Me gusta la U-Bahn porque puedo descubrir a la gente de Berlín. A causa del frío invierno y del terco encierro pandémico, calles y plazas suelen tener una atmósfera triste y solitaria.
Pero de manera subterránea, en el metro de la ciudad, suben y bajan personas todo el tiempo, generando ante mis ojos un animado viaje de rostros, actitudes y modos que voy descubriendo a lo largo de mi estancia en este lugar del mundo.
Así fue como las vi. Eran tres mujeres que subieron un tanto tímidas, analizando con extrañeza el entorno y se sentaron frente a mí, por lo que fue inevitable ver que proyectaban una energía peculiar, en la que resaltaba una mirada azul triste asomándose por encima del tapabocas; la otra cosa evidente es que eran abuela, madre e hija.

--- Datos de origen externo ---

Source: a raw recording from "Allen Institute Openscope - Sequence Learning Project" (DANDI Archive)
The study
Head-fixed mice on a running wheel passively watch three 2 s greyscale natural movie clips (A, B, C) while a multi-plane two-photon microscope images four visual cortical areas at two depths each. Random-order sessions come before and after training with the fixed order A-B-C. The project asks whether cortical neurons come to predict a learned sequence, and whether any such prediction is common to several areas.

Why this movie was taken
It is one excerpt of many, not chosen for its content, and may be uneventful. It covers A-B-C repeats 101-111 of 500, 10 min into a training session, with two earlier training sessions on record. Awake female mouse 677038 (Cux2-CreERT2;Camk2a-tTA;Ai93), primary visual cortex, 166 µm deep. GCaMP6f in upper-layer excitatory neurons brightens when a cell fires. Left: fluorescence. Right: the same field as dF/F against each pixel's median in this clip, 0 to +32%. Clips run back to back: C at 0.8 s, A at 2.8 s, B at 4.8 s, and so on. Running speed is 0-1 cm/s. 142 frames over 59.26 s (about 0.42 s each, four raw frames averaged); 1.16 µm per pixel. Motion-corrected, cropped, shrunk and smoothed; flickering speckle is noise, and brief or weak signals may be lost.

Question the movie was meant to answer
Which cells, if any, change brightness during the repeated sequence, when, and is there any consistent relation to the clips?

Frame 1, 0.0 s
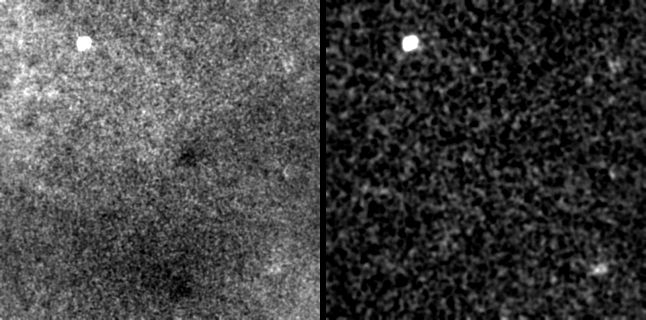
The upper-layer excitatory neurons of mouse primary visual cortex are mostly quiet here, with one cell strongly active. These Cux2-lineage pyramidal cells combine thalamic and layer 4 visual drive with local recurrent input, inhibition and feedback from higher areas. Spikes open voltage-gated calcium channels, and the calcium binds GCaMP6f, which brightens quickly and fades over several hundred milliseconds, so each frame reports recent firing rather than single spikes. In other work, layer 2/3 responses to natural movies are sparse, with each cell preferring a few moments.

The mouse has already met the A-B-C order in two training sessions, so a cell could follow the features of one clip, anticipate the next, or fire with internal state. Because she is almost stationary, locomotion should add little drive.

Clip B is about 1.2 s old. One compact, soma-like source is bright in raw fluorescence and exceeds +32% over its own median, so it has probably just fired a burst; its apparent width is exaggerated by saturation and smoothing. A second, weaker source in the opposite corner is modestly raised and may be another active cell. Elsewhere, the diffuse glow is probably neuropil and out-of-focus indicator, and the dark patches may be vessels. Only recurrence at the same point in later B clips could link the bright cell to the stimulus.

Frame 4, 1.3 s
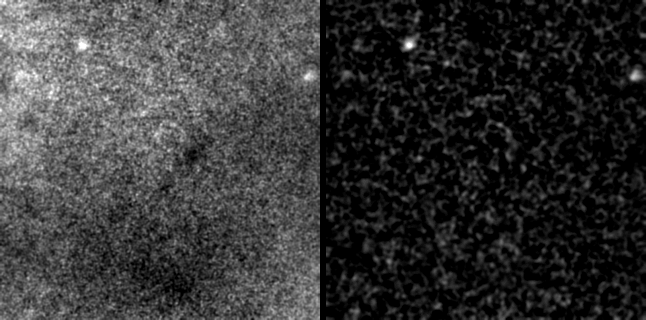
The strongly active neuron has probably stopped or sharply slowed its firing as clip B gives way to C. Its GCaMP6f signal stays saturated to 0.4 s, contracts by 0.8 s and is only a small, weaker spot by 1.3 s, as expected while calcium is pumped out and unbinds from the indicator. The spot shrinks because less of it is clipped, which supports a compact soma. Saturation hides when the firing ended.

A second neuron, at the lateral edge of the field, brightens by 0.8 s and remains raised at 1.3 s, so it probably fired around the B-C switch. Averaging cannot separate late-B drive, a response to C's onset, anticipation of C or spontaneous firing, and one trial shows no stimulus lock. The weaker source noted at 0.0 s was gone one frame later, so it may have been a brief transient or noise. Most of the population remains without detectable activity.

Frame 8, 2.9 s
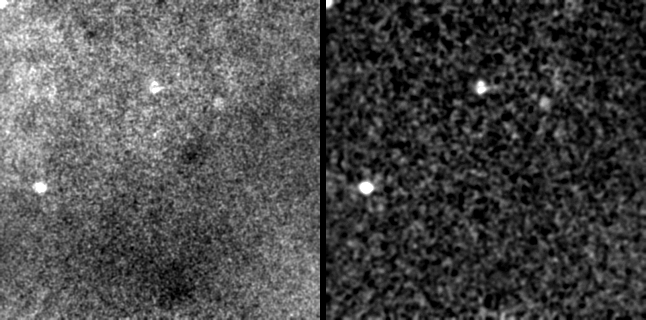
A new, small group of neurons fires around the change from clip C to A, after the earlier activity has died away. The first cell and the edge cell are almost back to baseline by 1.7 s, as expected when firing stops and calcium is cleared, and the sampled population shows no clear activity through most of C. By 2.9 s, about 0.1 s after A began, one compact soma is strongly bright, a two-lobed source that may be a soma or adjoining processes is nearly as bright, a third source is weaker, and one cut off by the field corner has brightened after at most a faint rise at 2.5 s.

Diffuse dF/F also rises across the field, but dim and bright tissue gain nearly the same absolute signal. Neuropil activity should add more where there is more indicator, so most of this rise is probably screen light reaching the detector, with at most a small neuropil share; it cannot explain the isolated bright cells. Visual drive from A's opening is the simplest guess for those; each averaged frame is too coarse to exclude late-C responses or anticipation, and only later C-A changes can test repeatability.

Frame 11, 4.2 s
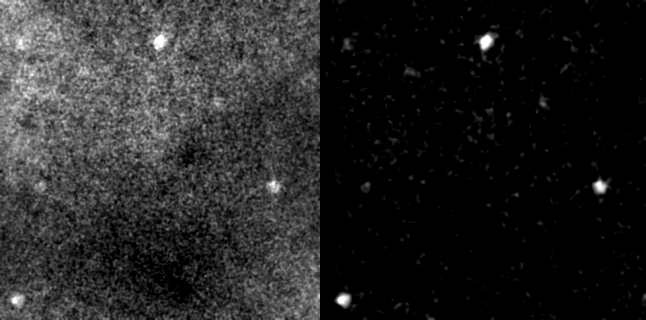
As clip A plays, activity passes from one small set of neurons to another, which fits the sparse, staggered responses expected if each cell prefers different moments. The strong cell from A's onset stays saturated to 3.4 s, then dims and is nearly back to baseline by 4.2 s, so its firing has probably stopped and calcium is being cleared. Its weaker companion peaks at 3.4 s and falls sharply. A cell on the far side rises at 3.8 s and strengthens, and two more become bright by 4.2 s, about 1.4 s into A, one after a faint rise and the other abruptly. Another soma, about 35 µm from the cell that was active at 0.0 s, brightens only weakly and briefly at 3.8 s. Only later A clips can show whether this order repeats.

Diffuse dF/F falls stepwise to below its median, and dim and bright tissue lose the same absolute signal. That uniform fall fits screen light following the movie better than neuropil activity subsiding.

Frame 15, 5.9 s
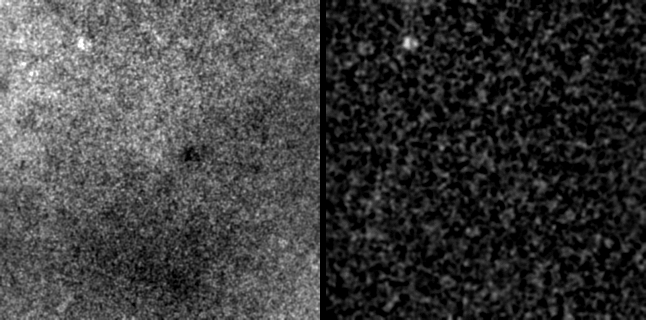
The neuron that was bursting when the movie began fires again at the same part of clip B, the first recurrence of any cell here. Its soma is moderately bright at 5.9 s, 1.1 s into B, against 1.2 s into the previous B, and it was dark through clip A. It is weaker than before and unsaturated so far, which could reflect fewer spikes or a frame taken before the peak. One repeat suggests drive from that moment of B but does not establish it.

Activity had meanwhile moved on from clip A. Two of the three late-A cells keep only a faint signal at 4.6 s and the third is near baseline, so firing has probably stopped and calcium is being cleared. An elongated, beaded source appears at 4.6 s, before B began, strengthens by 5.0 s and is gone by 5.5 s. Its shape suggests an active dendrite stretch or adjoining small processes, and its early start argues against B's onset as the initial trigger. A source cut off by the field edge is bright at 5.5 s only.

Diffuse dF/F climbs from 5.0 s and stays raised through 5.9 s. Dim and bright tissue rise almost equally, so screen-light leakage is the likelier main source.

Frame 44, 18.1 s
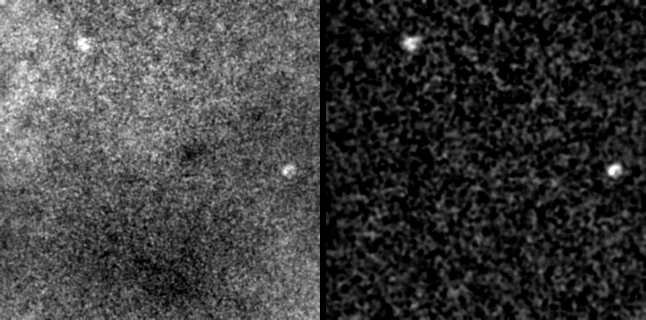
Two upper-layer neurons now fire repeatedly deep in clip B, so stimulus-locked responses are becoming likely. The cell that was active at 0.0 s has responded in four consecutive B clips, 1.1–1.6 s in, and falls dark between them as calcium clears: it is moderate near 6 s, saturated at 12.2 s and bright again now. A cell near the lateral edge has joined it in the last three, strongly at 6.3 s, but it also fired 0.8 s into C at 7.6 s, so it is less selective. Their varying strength could reflect trial-to-trial gain or coarse sampling.

Clip A engages other cells. Three fire together late in A at 10.1 s and again at 16.0 s, all of them active at 3.8–4.2 s too; two lie only about 25 and 35 µm from the B cells, and all are quiet when B begins. The cell that fired at A's onset returns more weakly 0.3–0.4 s into both later A clips. Firing deep within B suggests tuning to its features more than to its onset, but repeats in fixed order cannot exclude learned sequence effects.

Diffuse dF/F is again raised in B, in dim tissue as much as in bright, which points mainly to screen light.

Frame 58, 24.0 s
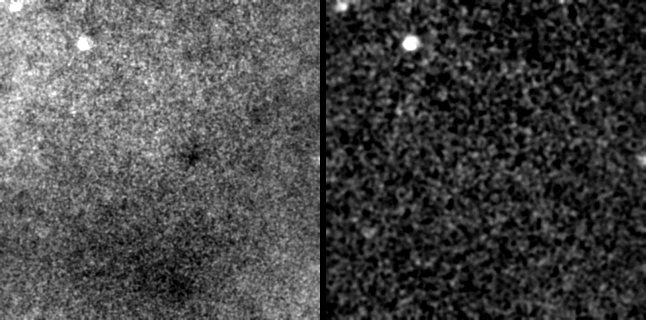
The same upper-layer neuron fires deep in clip B again, the fifth B clip in a row since the movie began, so a stimulus-locked response is now more convincing. Its GCaMP6f signal is dark 0.3 s into B and strong by 1.2 s, which argues against firing sustained from late A and points to drive within B. Learned timing remains possible because the order never changes.

Its partner near the lateral edge has not yet brightened, but it has usually peaked 1.4–1.7 s into B, so this is no proof of a miss. It was also weakly active 0.9–1.3 s into C, so it is less selective for B. Sources cut off by a corner and by the lateral edge brighten as well, suggesting a partly changing ensemble around one reliable cell.

The A-onset cell fires strongly again, saturated 0.6 s into A, its fourth A clip in a row; a cell that had fired late in A was bright at this onset instead, and both fade before B. The reliable cell's close neighbour responds only faintly late in this A, so its gain also varies between trials. Diffuse dF/F rises again in B, here somewhat more in bright tissue than in dim, so some neuropil activity may add to screen light.

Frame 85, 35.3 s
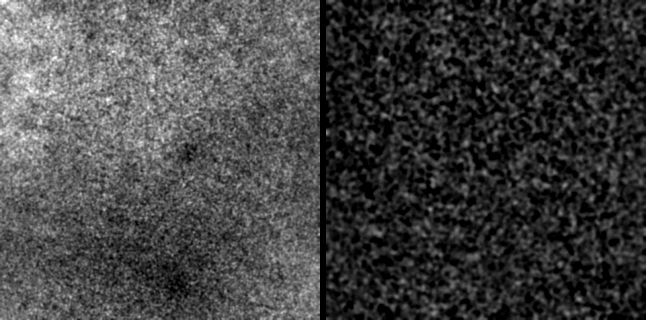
The same upper-layer neuron fires deep in clip B for the sixth B clip in a row. Its GCaMP6f signal is undetectable 0.6 s into B and saturated 1.5 s in, then gone 0.3 s into C, consistent with drive from a moment within the clip. The lateral-edge partner accompanies it, strongly at 24.4 s and weakly at 30.3 s, making five B clips in a row for that cell.

The first cell's close neighbour prefers clip A instead. It saturates 1.3 s into A at 28.2 s and again 1.2–1.7 s into the next A, and is near baseline now, 0.5 s into B; it has responded in all six A clips so far, sometimes faintly. Adjacent cells therefore prefer different clips. The A-onset cell also keeps its early phase, saturated 0.5 s into A at 27.3 s and weaker 0.4 s into the next A. Firing within A favours drive from the clip, though anticipation is not excluded.

Late in the C clip at 26 s several other cells fire together, then not in the following C, so not every burst is tied to the clips. The reliable cell's present silence is expected, because its window has not come. Diffuse dF/F again falls during A and rises with B, almost equally in dim and bright tissue.

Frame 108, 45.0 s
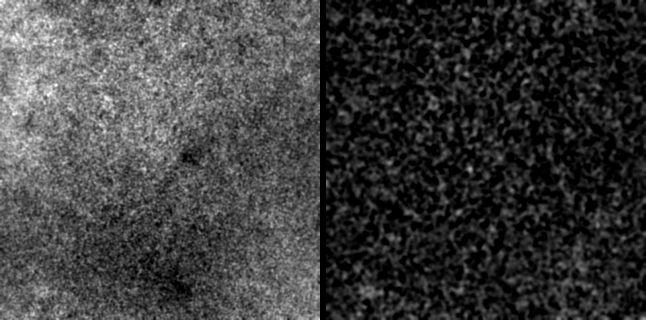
The set of responding neurons changes: the first B cell drops out while its lateral-edge partner keeps firing. In the two B clips of this interval the first cell stays at baseline, after six responses in a row. The partner is strong 0.9–1.3 s into the first and moderate 1.2–1.6 s into the second, so the stimulus still drives the local network and the loss is not shared by every cell.

Late clip A engages two widely separated sources, one by the field corner, which rise 1.1 s into A and become clearly bright 1.5 s in, while diffuse dF/F sinks, so screen light cannot explain them. Both fired at that phase at 4.2 s; the corner cell had skipped the five A clips between. Both are dark 0.4 s into B, as expected once firing stops and calcium is cleared. The A-onset cell and the first cell's close neighbour, each active in six consecutive A clips, are silent in this full A clip. The A clip that has just begun is too young to judge.

A lowered response gain, inhibition or a change of internal state could produce this exchange; none is measured here. A central source is active only briefly, 0.9 s into C.

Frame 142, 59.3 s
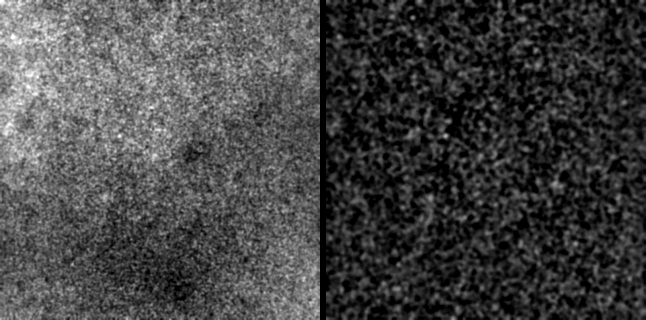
The upper-layer neurons end the movie with another late-A response, while neither B cell responds. The first B cell stays at baseline in the B clips that began at 46.8 and 52.8 s, and its lateral-edge partner, still active near 42 s, is now lost in noise too. Locking to B therefore survives only as a frequent response in this clip, not an obligatory one; variable gain, adaptation or altered internal state could silence it.

The neuron by the field corner instead becomes dependable. It fires 1.1–1.4 s into A at 46.2, 52.1 and 58.0 s, as it did at 40.3 s, making four A clips in a row. In the last it is strongest 1.2 s into A, shrinks by 1.6 s and is undetectable 0.5 s into B, consistent with a burst ending and calcium clearing. The other late-A cell fires weakly in some of the same clips, whereas the A-onset cell stays silent throughout. A different source brightens around the A-B change at 52.5–53.0 s. Firing within A favours visual drive over anticipation of B, but the fixed order cannot separate them.

Diffuse dF/F collapses late in B and in A, then rebounds early in C and B, as a uniform addition across dim and bright tissue that fits screen light better than neuropil.

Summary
Upper-layer pyramidal neurons combine visual, recurrent and feedback input. Their spikes admit calcium, which brightens GCaMP6f until it is cleared. Activity here is sparse and staggered: different small groups fire at different clip phases while most of the sampled population stays dark. The cell bright at 0.0 s fires 1.1–1.6 s into six consecutive B clips, to 30 s. A lateral-edge cell fires deep in seven consecutive B clips, from 6 to 42 s, and sometimes in C. A third cell fires about 0.3–0.6 s into six consecutive A clips, to 33 s. Late in A, a neighbour 35 µm from the first cell responds in six clips, to 34 s, and another cell in most clips throughout. After about 35 s the first B cell, the A-onset cell and the late-A neighbour fall silent; a corner cell seen late in A at 4.2 s returns in the last four A clips. Diffuse dF/F follows the clips, but dim and bright tissue change by nearly the same absolute amount, so it is probably mostly screen light.

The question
Largely answered for a handful of cells. At least six neurons have a consistent relation to the clips for part or all of the minute: two deep in B, one early in A and three late in A. Each beats a shuffle of the cycle timing. Another cell fires late in A or near the C-A change, less regularly. Fixed order alone cannot separate clip content from learned prediction. A random-order session of the same mouse three days later helps: at the matching position, probably the same cell, the first B cell fires 1.1–1.8 s into all six complete B clips, whether C, B or grey came before. The A-onset cell fires in five of six A clips, three of them after grey; its one miss is the A that directly follows another A. The late-A cells also reappear mainly in A. For these cells, drive by clip content is therefore much likelier than prediction of the sequence. The edge B cell lies outside that field, so it remains untested.

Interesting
1. Three reliable cells fall silent between about 33 and 35 s while the edge B cell continues to 42 s and the corner cell returns. The resting image is as similar before and after as within either part, so a focus shift is not evident, though a very small one cannot be excluded. Altered internal state, inhibition or fluctuating gain could explain the exchange. I am confident of the exchange, not of its cause. Pupil traces, a z-stack and later repeats would test it.

2. Close neighbours prefer different clips: pairs 25 and 35 µm apart divide between B and A. This fits local diversity of receptive fields in mouse visual cortex (PMC9072422) and the small overlap of cells responding to different natural images (PMC7018721). I am fairly confident for these pairs. Receptive-field mapping and many pairs would test whether distance matters.

3. The first B cell keeps its phase while its response varies from moderate (6.2 s) to saturated and prolonged (0.0 and 24 s), then vanishes, yet it answers B strongly in the random-order session three days later. In other V1 recordings, responses to repeated natural movies come in episodes with stable timing but unstable gain across weeks (PMC8397750). Similar gain changes may act here within a minute. I am moderately sure, since averaging and saturation distort amplitude. Unclipped, full-rate traces across all 500 repeats, compared with pupil size, would test it.

Mientras hablaban entre ellas —¿ruso?— noté que una, “la hija” (de unos 20 años), portaba un pin bicolor con el amarillo que simboliza el campo de un país con una cosecha hoy sacrificada por la guerra y el azul que remite a cielos invadidos por aviones de Rusia.
De repente, “la hija” notó que la observaba y me miró a los ojos, por lo que asentí queriendo manifestar mi solidaridad con su situación. ¿Logré hacerlo? No sé, pero ella asintió también con su mirada.
Luego, las tres se bajaron en Brandenburger Tor, estación de la Puerta de Brandenburgo, monumento que sirve apenas como esbozo céntrico de un territorio berlinés dividido en una docena de distritos que son pequeñas ciudades en sí mismas, dentro de la gran ciudad.
El metro siguió. Bajé en Alexanderplatz pensando en las personas desplazadas. ¿Cómo afrontar la lejanía de su hogar?, ¿a qué certezas aferrarse en esa desazón?, ¿qué sentir al ser observadas por miradas extrañas como la mía de hace rato?, ¿cuántas generaciones quedarán marcadas por esta tragedia?
Encontré la avenida llena de gente al salir de U-Bahn. Una camioneta amarilla remolcaba el monigote gigante de un Putin monstruoso metiendo a Ucrania dentro de sus fauces, mientras que atrás, a lo lejos, se leía en lo alto del sexto y séptimo pisos de un viejo estacionamiento el graffiti “Stop the war” y, frente a mí, cientos y cientos de manifestantes caminaban indignados rumbo a Brandenburger Tor.
Berlín salía así de su lúgubre confinamiento para protestar por la invasión rusa.